「如果只是為了名聲好聽,她大可不用開那麼大口,承受那麼大的壓力。」
「也有可能是她野心太大,做人不切實際,故意誇大自己的行為……」
除了這些關心文化發展的文人,看過朝陽義演的百姓也在討論這事。
眾說紛紜,奇異的把這件在報紙版面占的大的事,討論成了大新聞。「話劇」這個詞比剛出來的時候提的人更多,加上大劇院要被拍賣的消息流出,把蘇疏樾、李尹吟和白宣苓三女的戰鬥,又推向了個高峰。
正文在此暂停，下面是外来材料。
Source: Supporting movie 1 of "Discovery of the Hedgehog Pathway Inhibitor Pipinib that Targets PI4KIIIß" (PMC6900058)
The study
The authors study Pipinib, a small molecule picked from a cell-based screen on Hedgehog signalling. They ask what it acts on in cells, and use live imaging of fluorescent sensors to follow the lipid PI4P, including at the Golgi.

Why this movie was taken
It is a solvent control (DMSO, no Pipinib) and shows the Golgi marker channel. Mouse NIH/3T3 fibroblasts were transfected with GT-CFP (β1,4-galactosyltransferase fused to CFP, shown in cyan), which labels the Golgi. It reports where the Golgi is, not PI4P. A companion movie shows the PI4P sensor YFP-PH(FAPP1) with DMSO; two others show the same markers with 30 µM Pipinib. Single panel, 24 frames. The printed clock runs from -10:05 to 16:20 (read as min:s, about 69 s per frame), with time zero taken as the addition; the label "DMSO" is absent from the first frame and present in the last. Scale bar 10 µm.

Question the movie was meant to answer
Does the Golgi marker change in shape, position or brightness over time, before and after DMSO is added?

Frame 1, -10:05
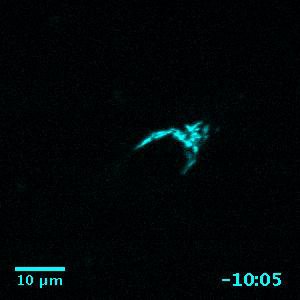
This NIH/3T3 fibroblast keeps its Golgi as one connected ribbon, about 15 µm from end to end, and GT-CFP marks where those membranes lie. Galactosyltransferase is a transmembrane enzyme of the trans cisternae that adds galactose to passing glycoproteins. In mammalian cells generally, stacks are linked sideways by tubules and gathered near the centrosome by dynein moving along microtubules, while matrix proteins such as GRASPs and golgins tether them. Residents like this enzyme are held in place by continual retrieval as cargo flows through.

The same membranes carry PI4P, made there by PI4-kinases, which recruits adaptors and lipid-transfer proteins for export toward the cell surface. GT-CFP does not read that lipid; it supplies the map against which the PI4P sensor can be judged. This cell will receive only solvent, so it tests whether DMSO, handling or repeated illumination alone disturbs the organelle.

Ten minutes before addition, the Golgi looks intact: a tapering arm joins a denser knot of short elements, and a fainter arm bends back, together curving around an unlabelled space that is probably the nucleus. Almost no marker lies elsewhere, arguing against dispersal or large-scale retention in the ER. The small separate-looking pieces beside the knot may connect outside this optical plane.

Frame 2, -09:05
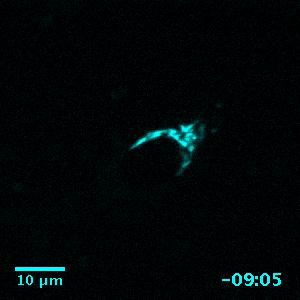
The Golgi ribbon remodels locally while its overall architecture holds, so this is the organelle's resting behaviour nine minutes before any solvent arrives. Both arms and the knot keep their arrangement, and the long arm now follows a smoother curve. The whole ribbon sits about 1 µm to one side of where it was, but the surrounding cytoplasm, seen with the PI4P sensor in the companion recording of this cell, moves with it, so a stage shift is likelier than motor-driven transport.

Within the knot, the short elements regroup, and the outermost pieces lose much of their GT-CFP signal. Those membranes have probably tilted or slipped out of the focal plane, since the main ribbon stays bright, which argues against general bleaching.

Two puncta lie beyond the knot. The nearer one was already present and keeps its place beside the ribbon. The farther one, a few micrometres out, may be a carrier on its way in: a minute earlier a fainter punctum lay about 4 µm farther along the same side of the cell, also marked by the PI4P sensor. That would be a net 0.07 µm/s toward the Golgi, slow for continuous motor transport, and two frames cannot prove it is the same particle.

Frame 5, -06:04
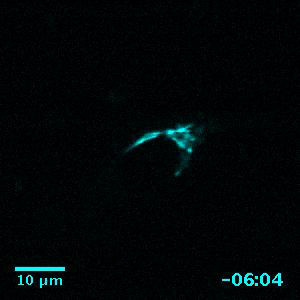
The Golgi keeps its ribbon layout, still before any DMSO, but GT-CFP signal falls by more than a quarter, mostly in the last minute. The dimming is uneven: the knot's outer elements and the side arm fade most, while its junctions and the long arm's core stay bright. A slight focus change, or the ribbon tilting through the optical plane, is the likeliest cause, and the PI4P sensor imaged in this same cell in the companion movie dims at the same moment. Bleaching should be steadier and more uniform, and loss of the enzyme to the ER should brighten the surrounding cytoplasm, which stays dark.

Some real remodelling probably accompanies this. The knot opens into a looser mesh, and the long arm tapers to a finer, dimmer tip. That tip has not grown: the whole cell has shifted by about 1 µm, and once this is removed the tip lies where it did a minute before. A thin, dim neck now joins the arm to the knot; it could be a narrow tubular bridge or a link leaving focus, so it is not evidence of fission.

The far punctum was gone within a minute and the nearer one is no longer distinct, so neither shows sustained Golgi dispersal.

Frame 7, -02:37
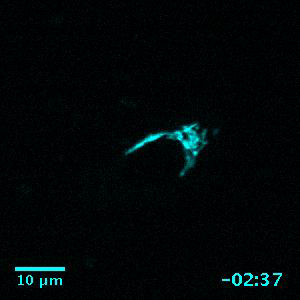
The Golgi is still an intact ribbon shortly before the addition, and its GT-CFP signal has recovered, mostly by -03:37. The knot's outer elements and the side arm regain the most signal, as expected if membranes that had left the optical plane are back in it. Bleached CFP would not recover this way, and new synthesis could hardly replenish it so fast and unevenly, so the earlier dip was mainly optical.

The long arm has meanwhile moved outward: its tip, now blunt, lies about 1 µm farther from the knot than at -06:04. The PI4P sensor in this cell shows the same advance and the side arm's end stays put, so drift cannot explain it. Membrane is probably being drawn or slid along microtubules beside the nucleus, although a tilt of the arm could contribute. The neck joining arm and knot has regained about half as much signal again and is continuous, though still dimmer than the arm, which further argues against fission.

Over the last minute the knot resolves into a mesh around a small gap, suggesting modest rearrangement of linked elements. The punctum beyond it is back in its earlier place relative to the ribbon, so it is more likely a peripheral Golgi element than a passing carrier.

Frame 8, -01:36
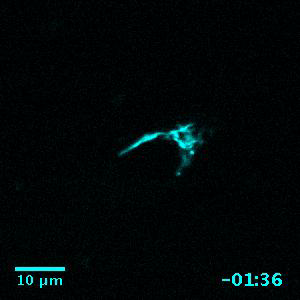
The Golgi remains a connected ribbon in the last stretch before addition, and its outer membranes again lose GT-CFP signal while the core keeps it. The knot's outermost elements and the side arm dim, but the long arm stays bright, with a thin, continuous bridge to the knot. The same regions faded and recovered earlier, so they probably lie at the edge of the optical plane. The cytoplasm is still dark, so the enzyme is not visibly redistributing to the ER.

The long arm keeps creeping outward, its tip gaining roughly another 0.5 µm, which the PI4P sensor in this cell also shows. The slow lengthening since -06:04 is therefore spontaneous, probably microtubule-based, and owes nothing to solvent.

The gap within the knot persists and its rim is clearer, which supports a real opening in the mesh of linked membranes. As the side arm fades, compact foci stand out at its base and tip. Both were already present, so they are more likely thicker or end-on Golgi membrane than newly formed vesicles. The punctum beyond the knot becomes barely detectable.

The whole cell shares the roughly 1 µm displacement, so it is a stage movement. This variability without solvent sets the baseline for judging DMSO.

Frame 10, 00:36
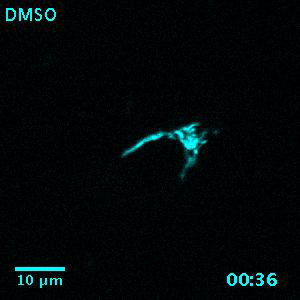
The Golgi meets DMSO without losing its ribbon architecture: 36 s after addition, the long arm, knot and side arm are still joined, and GT-CFP stays confined to them. The surrounding cytoplasm remains dark, so the enzyme shows no sign of release to the ER or scattering into fragments. DMSO crosses membranes within seconds, but half a minute is too early to exclude a slower effect.

The knot does reorganise. Its gap was already crossed by bright elements a minute earlier, before addition, and has now given way to a compact mass with short projections along its outer side. Linked cisternae and tubules probably shifted together, though a small focus change during addition could contribute. The opening I called real was therefore short-lived at best.

The side arm's tip loses its bright focus and the outlying punctum reappears faintly, both within the pre-addition variability. The bridge to the long arm is thin and uneven but still traceable, so fission is not supported.

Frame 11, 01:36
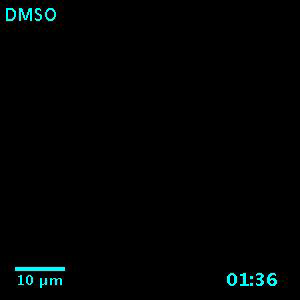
The Golgi cannot be read at this moment: GT-CFP vanishes from the long arm, knot and side arm together, and the faint background and detector noise vanish with it. That points to a blank exposure, perhaps a shutter or acquisition gap linked to handling, rather than to anything the cell did.

No plausible Golgi response fits. Enzyme returning to the ER would spread as a dim reticular haze. In other cells, even brefeldin A, which drives that return, takes minutes and passes through a tubulating stage. Fragmentation would leave scattered bright elements, and bleaching or loss of focus would still leave background noise.

The ribbon therefore probably persists unseen, but this frame neither supports nor weakens the view that DMSO is harmless. The next exposure with signal will be the test: an arm and knot in similar arrangement would confirm a gap in recording, since a ribbon could hardly disassemble and rebuild within a minute or so.

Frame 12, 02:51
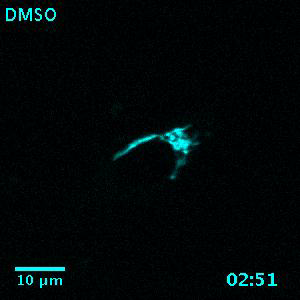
The Golgi ribbon has come through the first three minutes of DMSO intact: GT-CFP again marks the long arm, knot and side arm in the arrangement seen at 36 s. A ribbon could hardly disassemble and rebuild so exactly in this time, so the blank exposure was a recording gap. The signal remains strong and the cytoplasm dark, so neither marked bleaching nor release of enzyme to the ER is evident.

Local remodelling continues. The knot now holds a compact, rounded element partly ringed by small gaps, probably a cisterna or tubule seen end-on within the mesh. Short, thin processes reach from its outer side; they could be Golgi tubules drawn along microtubules, but one exposure cannot show extension. The side arm again ends in a bright focus, a feature that came and went before.

The bridge to the long arm is thin, dim and beaded. It may be a narrow tubular link or partly out of focus, so continuity there is less certain, though the two parts have not separated.

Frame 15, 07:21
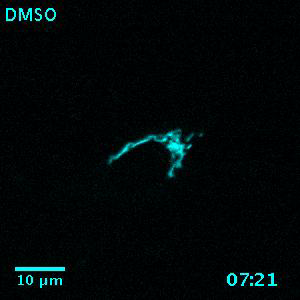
The Golgi keeps its single-ribbon architecture more than seven minutes into DMSO, and the GT-CFP link between long arm and knot is now traceable throughout, easing the doubt I raised at 02:51. The ribbon barely changes until 03:51, then looks different at 06:20 and largely holds that form. The long arm becomes thinner and kinked, the knot looser and the side arm much brighter. A shifted focal plane, probably a refocus in the longer recording gap, is the main cause: in the companion recording of this cell, the PI4P sensor's outline of the nucleus fades at the same step while the cell's footprint broadens, as if the plane had moved toward the substrate. Slow remodelling over those minutes may contribute.

Short rods and a punctum now stand clear beyond the knot, apparently detached. The punctum occupies the same place beside the ribbon as the faint one seen on and off since before addition, so it is a lasting peripheral Golgi element, probably tethered, rather than a fast carrier or a new fragment. The rods hold their places for the last minute and probably include the knot's earlier outer elements, now sharper. Local scission remains possible, but widespread fragmentation is not seen. The cytoplasm stays dark, giving no sign of enzyme returning to the ER.

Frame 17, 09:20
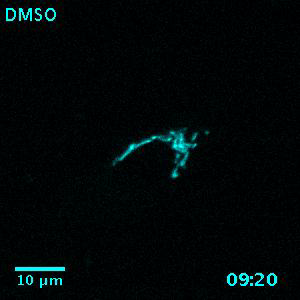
The Golgi is still one ribbon nine minutes into DMSO, and its most visible change is a steady loosening of the knot. The compact mass of GT-CFP opens over two minutes into a lattice of short strands, and the side arm separates more clearly into two, one of them beaded. Linked cisternae and tubules are probably sliding apart while staying joined, though a slight focal change could also unmask the gaps. The knot's core dims while foci along the long arm stay bright, so uniform bleaching does not explain it.

The rod nearest the knot now connects to it by a short bridge, so my description of it as detached was probably wrong. The other rod and the punctum hold their places relative to the ribbon, strengthening the case for peripheral Golgi elements over travelling carriers. The whole ribbon shifts about 1 µm in the last minute, probably drift. The cytoplasm stays dark, so solvent has caused neither visible dispersal nor enzyme return to the ER.

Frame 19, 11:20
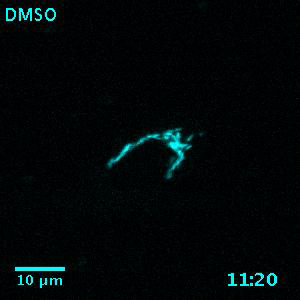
The Golgi stays a single ribbon eleven minutes into DMSO, and the loosening I called steady at 09:20 does not continue: the knot's core regains strong GT-CFP signal where it meets the side arm. The side arm, two separated strands at 09:20, now reads as one continuous strand with only a faint haze where the inner one lay. The inner strand had already shortened a minute earlier, but it has probably slipped toward the edge of the optical plane rather than merged, because the PI4P sensor imaged in this same cell still shows it as a separate, dimmer strand.

Focus probably shifted in the last minute, since the long arm's tip brightens while the side arm's end focus, the outlying rod and the punctum dim. That mix fits neither bleaching nor loss of enzyme, and the cytoplasm stays dark. The rod and punctum keep their places beside the ribbon, as tethered elements would. The attached projection now looks forked, probably two short tubules. The whole ribbon again shifts about 1 µm together with the rest of the cell, a stage movement.

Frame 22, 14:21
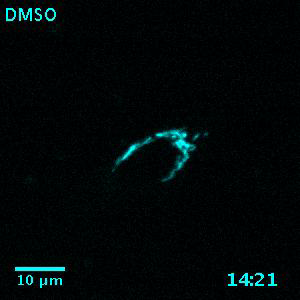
The Golgi remains one ribbon fourteen minutes into DMSO, while its side arm grows longer and thinner. The arm's blunt end becomes a fine tip bent toward the long arm, gaining roughly 2 µm by 13:21 and then holding; the PI4P sensor in this cell follows the same extension. A stage shift moves the whole ribbon but cannot lengthen one arm, so microtubule motors may be drawing membrane out along the nucleus, or more of the arm may have tilted into the optical plane. The long arm's tip also tapers and reaches about 1 µm farther, which focus alone could explain.

GT-CFP falls to near background at a short neck midway along the long arm. This link was also weak at 12:20 and only partly refilled at 13:21. The PI4P sensor thins at the same neck but still crosses it, so a narrow or out-of-plane tubular bridge is likelier than fission. The forked projection now curves into a small loop, perhaps because two tubules have met or overlap. The rod and punctum persist beside the knot and the cytoplasm stays dark, so neither fragmentation nor enzyme return to the ER is apparent.

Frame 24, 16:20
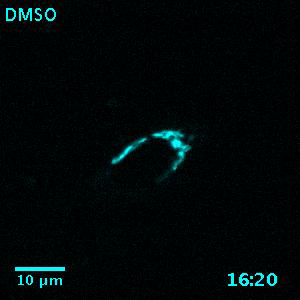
The Golgi ends the recording sixteen minutes into DMSO with its knot and two arms still in one juxtaposed array, but continuity along the long arm is now less certain. The neck that dimmed at 14:21 stays nearly empty of GT-CFP for two more minutes, and the PI4P sensor in this cell fades there too, so the membrane itself has thinned, left the plane or parted, rather than just losing enzyme. My preference for a bridge over fission has weakened. The two segments remain aligned end to end, as a thin or out-of-plane tubule would hold them, yet a local break is possible.

Both arm ends, the outlying rod and the punctum fade together while the knot and the rest of the long arm stay bright. The side arm still reaches as far as at 14:21, only more dimly, so the organelle's periphery has probably left the optical plane. The long arm's blunt tip need not mean retraction, and bleaching would be more uniform.

Only faint haze lies beyond the long arm's tip, without a reticular ER pattern. In this cell, solvent and imaging therefore leave shape and brightness fluctuating locally, as before addition, without visible Golgi dispersal.

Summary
In fibroblasts, Golgi stacks are linked into a ribbon, generally held near the nucleus by microtubules, dynein and tethering proteins. GT-CFP marks its trans membranes, where galactosyltransferase is retained by continual retrieval. This cell starts at -10:05 with a tapering long arm, a dense knot and a fainter side arm. Before addition, the knot opens and regroups, and peripheral elements fade and recover by -02:37, probably through focus changes. The long arm's tip also creeps outward by nearly 2 µm between -06:04 and -01:36.

After DMSO, the ribbon remains at 00:36. The exposure at 01:36 is blank, but the same arrangement returns at 02:51, so the marker was not lost. Between 03:51 and 06:20 the long arm thins and kinks, mainly because the focal plane changed. The knot loosens by 09:20, then its core brightens by 11:20. The side arm lengthens by about 2 µm by 13:21, and a neck in the long arm nearly empties from 14:21 to 16:20. By the end the array is a smoother arc around the nucleus, with no visible dispersal or ER pattern.

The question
Partly. The marker changes in shape, position and brightness both before and after DMSO, but remains one compact perinuclear array. The frames at -10:05, -02:37, 09:20 and 16:20 show this; 01:36 carries no information. Summed GT-CFP in the last five frames averages only about 7% below the pre-addition frames (leaving out the dip at -06:04), well inside the pre-addition swings. Local fluctuations mostly fit focus changes, since the PI4P sensor filmed in this same cell shares the dip at -06:04 and loses the nuclear outline at 06:20. The repeated 1 µm sideways jumps are shared by the cytoplasm, so they are stage movements. Shape does differ by the end: the knot is more compact, the side arm longer and the long arm interrupted. These differences could be spontaneous remodelling, tilt through the optical plane or a slow solvent effect, but an arm also lengthened before DMSO, which favours the first. One cell in one plane cannot separate them, and this channel says nothing about PI4P.

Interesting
First, the long arm's neck may be a stretched tubular bridge or a break. GT-CFP fades at 12:20, partly returns at 13:21 and is near background by 15:20 and 16:20. The PI4P sensor fades there too but less completely, so the change is in the membrane or its focus, not in the enzyme alone. I favour a bridge, with low confidence; z-stacks and photobleaching one segment would test whether enzyme still exchanges.

Second, both arms lengthen by about 2 µm at different times, the long one before DMSO and the side one after it, and the branched knot becomes a smoother arc along the nucleus. Microtubule motors or nuclear rotation could reshape it. The change in outline is clear, but its cause is uncertain. Volumetric imaging with nuclear and microtubule labels, with and without nocodazole or dynein inhibition, would help.

Third, a punctum keeps the same place beside the knot from -10:05 to 14:21, through repeated fading, and a rod stands beside it from 06:20. This suggests tethered peripheral Golgi rather than travelling carriers or new fragments. I am confident that they are stationary, less so that they are separate. Faster z-stacks with cis-Golgi and centrosome markers, or correlative electron microscopy, could reveal their connections.

外頭的流言白家當然出手干預了,但哪能擋住所有人的嘴,白家對兒子嚴厲,但對女兒向來教養,見外頭風言風語越來越誇張,白宣苓才被叫到了大堂。
「我哪裡曉得尹吟是怎麼想的,我又沒有吃什麼虧,她為什麼要為我出頭!」白宣苓張嘴閉嘴都不認外頭的事,「你們已經把大哥送走了,難不成還要因為沒影的事,把我也送走!?」
白宣苓眼眶一紅,白老夫人就摟著孫女心肝寶貝兒的叫:「外頭的事,宣苓一個小姑娘哪懂得什麼,你們做什麼凶她。」
哪兒凶她了。
白家的當家人白光義表情無奈:「母親,我只是想把事情問清楚。」
「事情還不夠清楚?瑾軒的事你說他是男子漢大丈夫,我想為自己孫兒說話,都要忍著怕壞了你們這些大人物的大事。可宣苓是女兒家,難不成我連她也管不著了?!」
「母親,我不是這個意思。」
「我看你就是這個意思!宣苓哪兒不好了,長得俊,又會念書,洋人的樂器也會,渾身上下就沒有丁點毛病,你聽了外頭那些流言蜚語就來凶她,拿她跟個姨太太相提並論,哪有你那麼當爹的!」
聽著祖母的維護,白宣苓偷著笑了笑,有祖母在,她阿爸就不可能有機會罰她。再者她祖母說的一點沒錯,她是白家嫡出的小姐,會四門外語,樂器也擅長,蘇疏樾憑什麼拿來跟她相提並論。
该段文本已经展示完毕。